The online version of this article contains supplemental material.
Abbreviations used in this article
- BIBN
BIBN4096BS
- CGRP
calcitonin gene–related peptide
- CHS
contact hypersensitivity
- DMEC
dermal microvascular endothelial cell
- DNFB
1-fluoro-2, 4-dinitrobenzene
- EC
endothelial cell
- EPC
endothelial progenitor cell
- GATA3
GATA binding protein 3
- LC
Langerhans cell
- MSKCC
Memorial Sloan-Kettering Cancer Center
- RAMP1
receptor activity modifying protein 1
- RORγt
retinoic acid receptor-related orphan receptor γ t
- T-bet
T-box expressed in T cells
- Tx
tamoxifen
- VE
vascular endothelial
References
Disclosures
R.D.G. has a research agreement with Biohaven Pharmaceuticals, Inc. for a clinical study involving the peptide being studied in this article.
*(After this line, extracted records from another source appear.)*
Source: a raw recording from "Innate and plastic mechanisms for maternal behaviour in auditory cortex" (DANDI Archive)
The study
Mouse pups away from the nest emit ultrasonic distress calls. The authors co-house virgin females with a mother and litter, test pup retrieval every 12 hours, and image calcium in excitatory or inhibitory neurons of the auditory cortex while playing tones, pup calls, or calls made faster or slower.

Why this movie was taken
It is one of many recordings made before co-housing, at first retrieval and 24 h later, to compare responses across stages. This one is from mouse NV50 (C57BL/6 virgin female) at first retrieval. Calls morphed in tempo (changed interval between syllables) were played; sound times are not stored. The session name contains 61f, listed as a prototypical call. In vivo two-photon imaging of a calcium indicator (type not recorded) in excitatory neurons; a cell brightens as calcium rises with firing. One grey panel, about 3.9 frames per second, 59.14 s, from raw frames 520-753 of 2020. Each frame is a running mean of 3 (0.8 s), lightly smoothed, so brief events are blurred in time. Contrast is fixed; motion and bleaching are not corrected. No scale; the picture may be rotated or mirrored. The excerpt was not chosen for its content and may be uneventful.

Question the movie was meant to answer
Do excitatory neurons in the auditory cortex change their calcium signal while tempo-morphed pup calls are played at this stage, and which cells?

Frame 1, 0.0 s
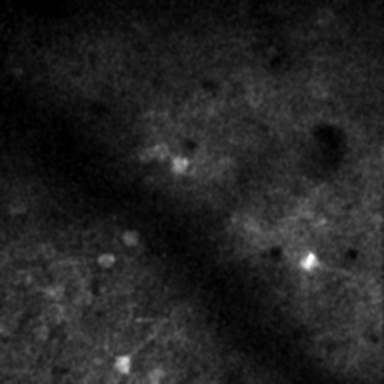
The auditory cortex of this virgin female contains excitatory neurons that carry a calcium indicator. When such a cell fires, calcium enters through voltage-gated channels and the soma brightens, then dims over one to several seconds as calcium is cleared and the indicator releases it. These cells receive thalamic and local cortical input, and local inhibition normally keeps their firing sparse; in awake rat auditory cortex, sounds drive strong firing in fewer than 5% of neurons at any instant (PMC2214813). Morphed pup calls vary the interval between syllables, so the experiment asks which cells follow the natural tempo and which tolerate faster or slower versions, at the point when she first retrieves pups.

At this moment a few somata stand out from a dim, diffuse neuropil of dendrites and axons. The brightest, beside the broad dark band, and another across that band both extend thin processes, probably dendrites. A third, less bright soma lies on the first cell's side, and two small round somata, here called the round bodies, sit near the band's opposite edge. The band is probably the shadow of a surface vessel, and the small dark spots could be vessels in cross-section or unlabelled cells.

One frame cannot separate recent firing from high resting calcium or heavy indicator expression. Most neurons, if labelled, are near baseline.

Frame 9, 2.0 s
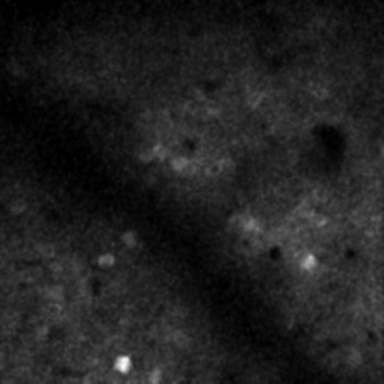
Three neurons are out of step. The soma across the dark band, on the round bodies' side, takes on calcium within the first second: it rises by 0.3 s, is brightest around 0.8-1.0 s, and has begun to fall by 2.0 s while still above its starting level. This fits a burst of spikes followed by slower clearance. Its dendrites show clearly early, then fade while the soma stays bright, perhaps because thin processes clear calcium faster, though a slight focus shift could also hide them.

Meanwhile the first bright cell loses about half its signal and its process, and the weaker soma on its side sinks almost to neuropil level. Both were probably recovering from firing near or before the excerpt's start, so their initial brightness was not just expression. Opposite changes argue against bleaching. The two round bodies dim only slightly, which could be slow recovery or a nearly steady resting signal. Without sound times, none of this can be tied to a call.

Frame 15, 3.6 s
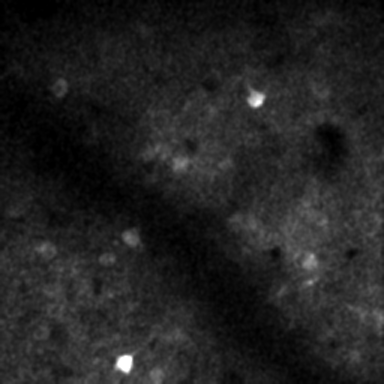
Several neurons begin to fire within about a second of each other. From 2.8 s a soma well away from the dark band climbs from neuropil level with its dendrite and peaks near 3.3 s, and over the same step the bright neuron on the round bodies' side regains signal and a visible dendrite, which fades again by 3.6 s. A fainter soma on that side also rises, the round body nearest the band starts to brighten by 3.3 s, and a ring-like soma at the far end of the band (cytoplasmic indicator around a dark nucleus) is first clear at 3.6 s. Calcium entry that fills soma and dendrite together fits bursts of spikes, and onsets this close suggest shared input, perhaps a call, though chance remains possible.

The population does not move as one: the other round body dims, and the first bright cell keeps losing calcium. The tissue also slides sideways slightly and the large vessel's outline changes a little, so a small depth shift may alter the faintest somata. It would hardly lift one soma about tenfold while its neighbours keep their level, so firing is the better reading for the two brightest cells.

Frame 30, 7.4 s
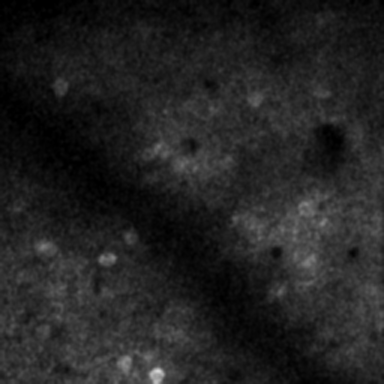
The two neurons that were brightest at 3.6 s, one on each side of the dark band, are clearing calcium after firing. Both dim step by step, steeply until about 5.6-6 s and then more slowly, while the vessel and small dark gaps keep their places. A focus shift would not easily give two such gradual decays. The first takes about two seconds to lose most of its signal, as expected when pumps and the indicator, not spikes, set the pace.

Other neurons follow their own timing. The round body nearest the band and the ring-like soma across the field both peak near 4.1 s; the ring-like one nearly vanishes by 6.7 s while the round body clears more slowly. A soma beside the decaying cell on the round bodies' side rises by 4.1 s, peaks near 5.1 s, sinks by 6.7 s and is bright again at 7.4 s, suggesting two separate bursts.

At 7.4 s several somata rise together, including a new ring-like one, along with nearby neuropil. Shared input, perhaps a call, could recruit them. One round body dims as its neighbour brightens, and the small gaps sharpen slightly, so a depth change may contribute to the faintest changes.

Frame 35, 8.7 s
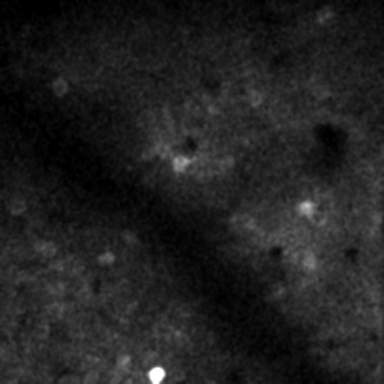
Excitatory neurons fire in a staggered sequence rather than as one group. A soma at the edge of the field, on the round bodies' side of the band, jumps by 7.7 s and stays at the display ceiling, so its peak and any decay are hidden. Across the band, the ring-like soma that was faint at 7.4 s fills with calcium by 7.7 s, peaks near 7.9-8.2 s and begins to dim. Thin dendrites light up near both cells, then fade while the somata stay bright. Spikes spreading back into dendrites would do this, since thin processes load and clear calcium fast; this supports my 2.0 s idea.

A third soma, beside a small dark gap, rises only from about 8.2 s and is still climbing at 8.7 s, so it was probably recruited later.

Neuropil and several other somata dim, including both round bodies. Input may be waning, but small gaps blur slightly, so a depth drift could contribute. It would not easily produce these separate onsets. Whether successive syllables drove them is unknown.

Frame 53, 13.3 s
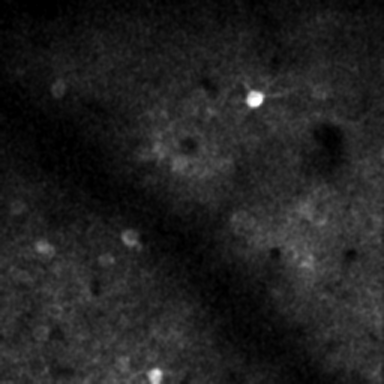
The population relaxes after its staggered firing, then several excitatory neurons fire close together, one of them strongly. The soma beside the small dark gap and the ring-like soma farther along that side of the band both lose calcium, reaching little above neuropil by 11.0-11.8 s. The edge cell's saturated area shrinks from about 8.5 s and is almost gone by 10.2 s, but it regrows near 11.2 s before the soma leaves the display ceiling at about 12 s. It then rises again at 13.3 s, so further bursts, not just a large first calcium load, prolong its recovery.

The soma that fired near 3 s, well away from the band, rises modestly between 9 and 11.5 s, wanes by 12.5 s, then reaches the ceiling with several dendrites lit by 13.3 s. Back-propagating spikes fit this, and its weak earlier rises could be a few spikes.

Across the band, one soma gains calcium from 11.8 s, and the round body nearest the band brightens sharply by 13.3 s with a darker nucleus, so it is a responsive neuron. The gaps hold their places, so movement hardly explains these onsets. Shared input is possible, but a link to a call remains unknown.

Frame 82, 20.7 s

R.D.G. is on the scientific advisory board of Elysum Health, Inc. and holds equity and options; is on the scientific advisory board of Hoth Therapeutics, Inc. and receives fees for this service; has research agreements with Galderma, Inc., Leo Pharma, Inc., Pfizer, Inc., and Elysium Health, Inc.; and is also an advisor to Gore Range Capital. R.D.G. is also an informal advisor to BelleTorus Corporation but has no financial ties to BelleTorus at this time. The other authors have no financial conflicts of interest.